High latitude permafrost holds around 1460-1600 GtC or about 30% of the world’s soil organic carbon, much of it stored in carbon-rich peat soils (Koven et al., 2015a; Schuur et al., 2015; Meredith et al. 2019; Rafat et al., 2021), so microbial decomposition has the potential to generate significant greenhouse gas emissions to the atmosphere, further enhancing climate change (McCalley et al., 2014; Hollesen et al., 2015; Schuur et al., 2015; Mauritz er al., 2017; Chang et al., 2019, Feng et al., 2020; Rafat et al., 2021). In Alaska, at a site undergoing rapid thaw, soil carbon degradation rates of 5.4% per year were measured over a 5 year period (Plaza et al., 2019). Model simulations for 1970-2006 estimated 11.6 GtC within thawed soil organic matter were exposed to microbial decay, releasing approximately 3.7 GtC to the atmosphere as CO2 (Hayes et al., 2014).

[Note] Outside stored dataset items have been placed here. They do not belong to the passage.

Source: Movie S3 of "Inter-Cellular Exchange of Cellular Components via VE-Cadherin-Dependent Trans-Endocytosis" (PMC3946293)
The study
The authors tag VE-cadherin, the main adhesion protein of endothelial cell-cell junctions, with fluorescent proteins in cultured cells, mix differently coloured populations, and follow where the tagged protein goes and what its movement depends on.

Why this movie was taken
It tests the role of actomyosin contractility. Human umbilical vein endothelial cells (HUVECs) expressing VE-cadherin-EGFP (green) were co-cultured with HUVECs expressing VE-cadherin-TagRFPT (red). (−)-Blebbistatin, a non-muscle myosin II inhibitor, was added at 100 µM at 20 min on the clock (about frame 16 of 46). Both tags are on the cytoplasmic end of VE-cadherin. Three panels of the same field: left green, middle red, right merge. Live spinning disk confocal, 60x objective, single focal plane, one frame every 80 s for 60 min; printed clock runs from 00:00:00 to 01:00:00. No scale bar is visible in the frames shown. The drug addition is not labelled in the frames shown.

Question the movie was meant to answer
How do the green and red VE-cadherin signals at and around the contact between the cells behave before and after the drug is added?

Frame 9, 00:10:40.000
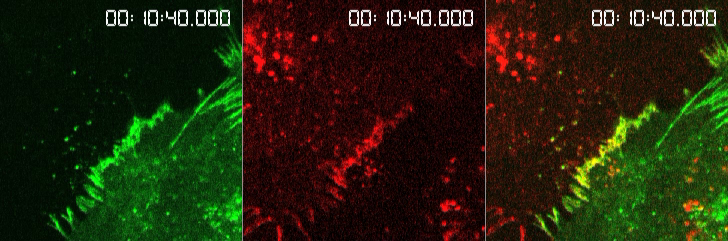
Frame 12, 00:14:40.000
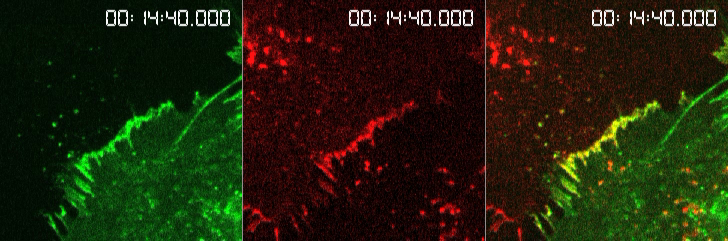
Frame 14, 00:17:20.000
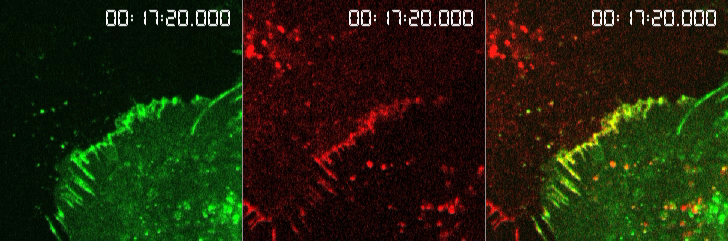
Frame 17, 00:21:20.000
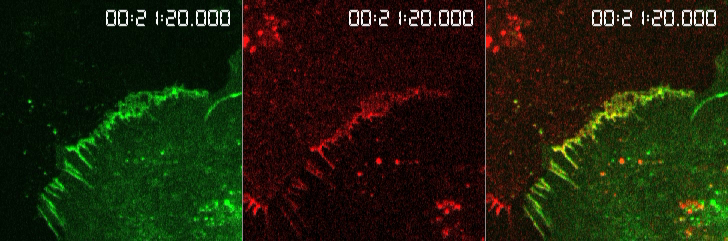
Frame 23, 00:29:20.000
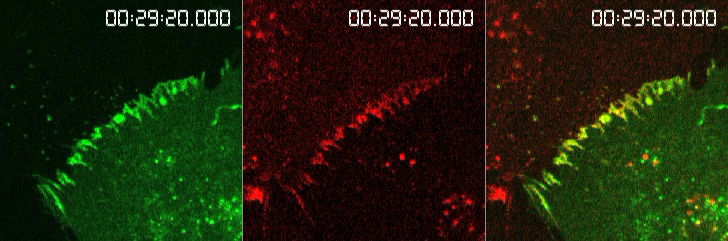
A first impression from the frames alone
Paired-cadherin puncta may be left on the trailing side of a moving junction, so junction movement could set the direction of transfer. Seen: as the junction tightens and shifts toward the neighbour before the drug, a group of TagRFPT puncta that also carry EGFP stays behind inside the EGFP cell. After the drug, the upper net narrows, its outer margin is lost and the lower-middle border moves into the EGFP cell. Faint EGFP specks then lie on the opposite side, over the neighbour, beside the retreating net. Inference: the two cells may be one system in which a receding overlap strands bits of paired membrane, with the recipient set by which way the contact moves. Myosin might then act mainly by moving the junction rather than by driving uptake itself. The specks are dim and the field and focus shift at drug addition, so this is a hypothesis from one junction.

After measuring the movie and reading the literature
Moving cell border leaves paired cadherin dots behind
As the border between two blood-vessel cells shifted in one movie, dots carrying both cells' adhesion protein stayed behind on the side it left, but some donor dots also appeared on the side it was moving into, so whether movement decides which cell keeps the protein remains untested.

The decisive test, junction movement varied with and without myosin, cannot be made from this movie: drug and reversal coincide in one junction, and there is no vehicle control.

Two endothelial cells share a VE-cadherin junction that shifts toward the red neighbour at roughly 11-20 min and back toward the green cell after blebbistatin. The first reader proposed that paired cadherin is stranded behind it, so that movement sets the recipient.

The stranding picture is seen. At frames 6-11 the inner edge of the band loops, detaches and breaks into red puncta that also carry EGFP, and they stay while the junction leaves. In frames 8-15 the edge moved 3.3 px/frame, inner puncta 0.55 and outside green specks 3.6. In frames 22-29 the edge went back 1.1 px/frame with the inner dots, while outside specks moved the other way. Dots therefore separate mainly on the side being vacated, and that side switches.

Whether movement sets the recipient is not shown. Of 14 strictly tracked outside births, 6 arose at an advancing edge, 6 at a retreating one and 2 at a nearly still one; both inside births were trailing. Of the 5 leading-side births in frames 9-16, however, only 2 passed 15 px during the advance. Looser counts lean to the trailing side, 13 against 5 with 1 still and 41 against 24 with 6 still (noisy), so a bias is possible. My strict outside rate did not drop at once on drug addition (4.7 then 5.0 per 10 min) and fell only later.

The paper's Fig 5B, the same field, marks transferred dots on both sides. Fig 5C gives 31 EGFP-to-neighbour events in 20 min before the drug, 16 in the first half and 15 in the second while the border advances over the recipient, and 14 in 40 min after it. The pre-drug part argues against movement as the only rule; the fall is confounded with the drug. In other movies, 2 of 4 opened show material left on the vacated side, by eye; a Rac1-DN contact shifts with almost none.

The best reading is the authors' own: either cell can pull paired membrane in, with displacement exposing the products and perhaps biasing where they end up. Pulling and internalisation were not tested here. Trailing-end internalisation of VE-cadherin, a minority from the neighbour, is published (PMC4947187), and followers engulf leader membrane (PMC13404086). What is left is a two-colour switch of side in one junction. Limits: single plane, 80 s sampling, a field shift at the drug, compressed video, tracks only partly checked by eye, births not normalised to edge exposure.

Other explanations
1) Movement biases the recipient on top of pulling, about 25%. For: 13 v 5 loose births, the inner cluster shed during the advance, S1 and S4 Rac1-CA, post-drug transfers coinciding with the retreat. Against: strict births 8 v 6; Fig 5C shows no dip before the drug while the border advances over the recipient; S4 Rac1-DN.
2) Movement alone sets the recipient and myosin acts only by moving the junction (the reader's full claim), about 8%. For: as above. Against: 6 of 14 strict outside births at an advancing edge; Fig 5B dots on both sides; Fig 5C falls while the border retreats. The last is confounded by the drug.
3) Artefact or remnants on the surface, own vesicles, focus change at frame 17, about 7%. Against: EGFP comes only from the other cell, several tracks last 15-21 frames. For: single focal plane, no proof of internalisation, tracker breaks at frame 17.

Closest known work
Nearest opened: PMC4947187 (Dorland 2016, opened by keyword). Same: junctions under unbalanced pull move toward the cell pulling away, VE-cadherin is internalised from trailing ends, and 9% of internalised vesicles came from the neighbour. Differs: mostly own-cell endocytosis, and in the passages read no comparison of two-colour transfer direction with junction velocity. PMC3946293 (source, opened): same dots and force-imbalance model, no motion analysis. PMC13404086 (opened by keyword): leader membrane engulfed by followers with VE-cadherin internalised into them. Abstracts only: PMC8110786, PMC5557494. Hayer 2016 not opened. Left as new: only the two-colour observation, in one junction, that the side of separation switches when the junction reverses.

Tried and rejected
Rejected: strictly trailing-side appearance (6 of 14 strict outside births at an advancing edge); post-drug specks as wholly pre-existing (2 of 10 tracks were); panel misregistration. A check birth counts are noisier (flicker, spike tips) but are reported because they lean against my reading. Whole-box cross-correlation was not used as a drift correction: regions moved differently and correlations fell to 0.31. My earlier remark that it followed the printed clock was unsupported and is withdrawn.

Overall rates of permafrost degradation are occurring much faster than traditional models of permafrost thaw suggest, increasing the rate of greenhouse gas emission from Arctic and boreal landscapes, due to the sensitivity of ice-rich permafrost to warming and disturbance. Abrupt thaw, where melting of the ice within permafrost soils leads to rapid subsidence and erosion, exposes deep organic-rich soils to microbial decay much more quickly than gradual active layer thickening. Abrupt thaw also contributes to the emission of greenhouse gases in two ways not currently captured by Earth system models (Schuur et al., 2015; Turetsky et al., 2019; Nitzbon et al., 2020). First, areas most likely to experience abrupt thaw store a disproportionate amount of soil carbon relative to areas that are likely to thaw more gradually (Olefeldt et al., 2016; Turetsky et al., 2019). Second, abrupt thaw leads to greater emissions of methane due to collapse and inundation of thawing permafrost soils (Turetsky et al., 2020). These abrupt thaw processes also occur in coastal permafrost regions, exacerbated by human-caused sea level rise and sea ice decline (Jones et al., 2018; Tanski et al., 2019). Observations indicating potentially significant concentrations of CH4 present in some permafrost landscapes in Siberia (Streletskaya et al., 2018), could suggest an additional source of greenhouse gas emission during coastal erosion, also a process that is not captured by Earth system models. Together, these observed processes could produce emissions across 2.5 million km2 of abrupt thaw that provide an equivalent climate feedback as gradual thaw emissions from the entire 18 million km2 permafrost region, under the warming projection of Representative Concentration Pathway (RCP) 8.5 (Turetsky 2020).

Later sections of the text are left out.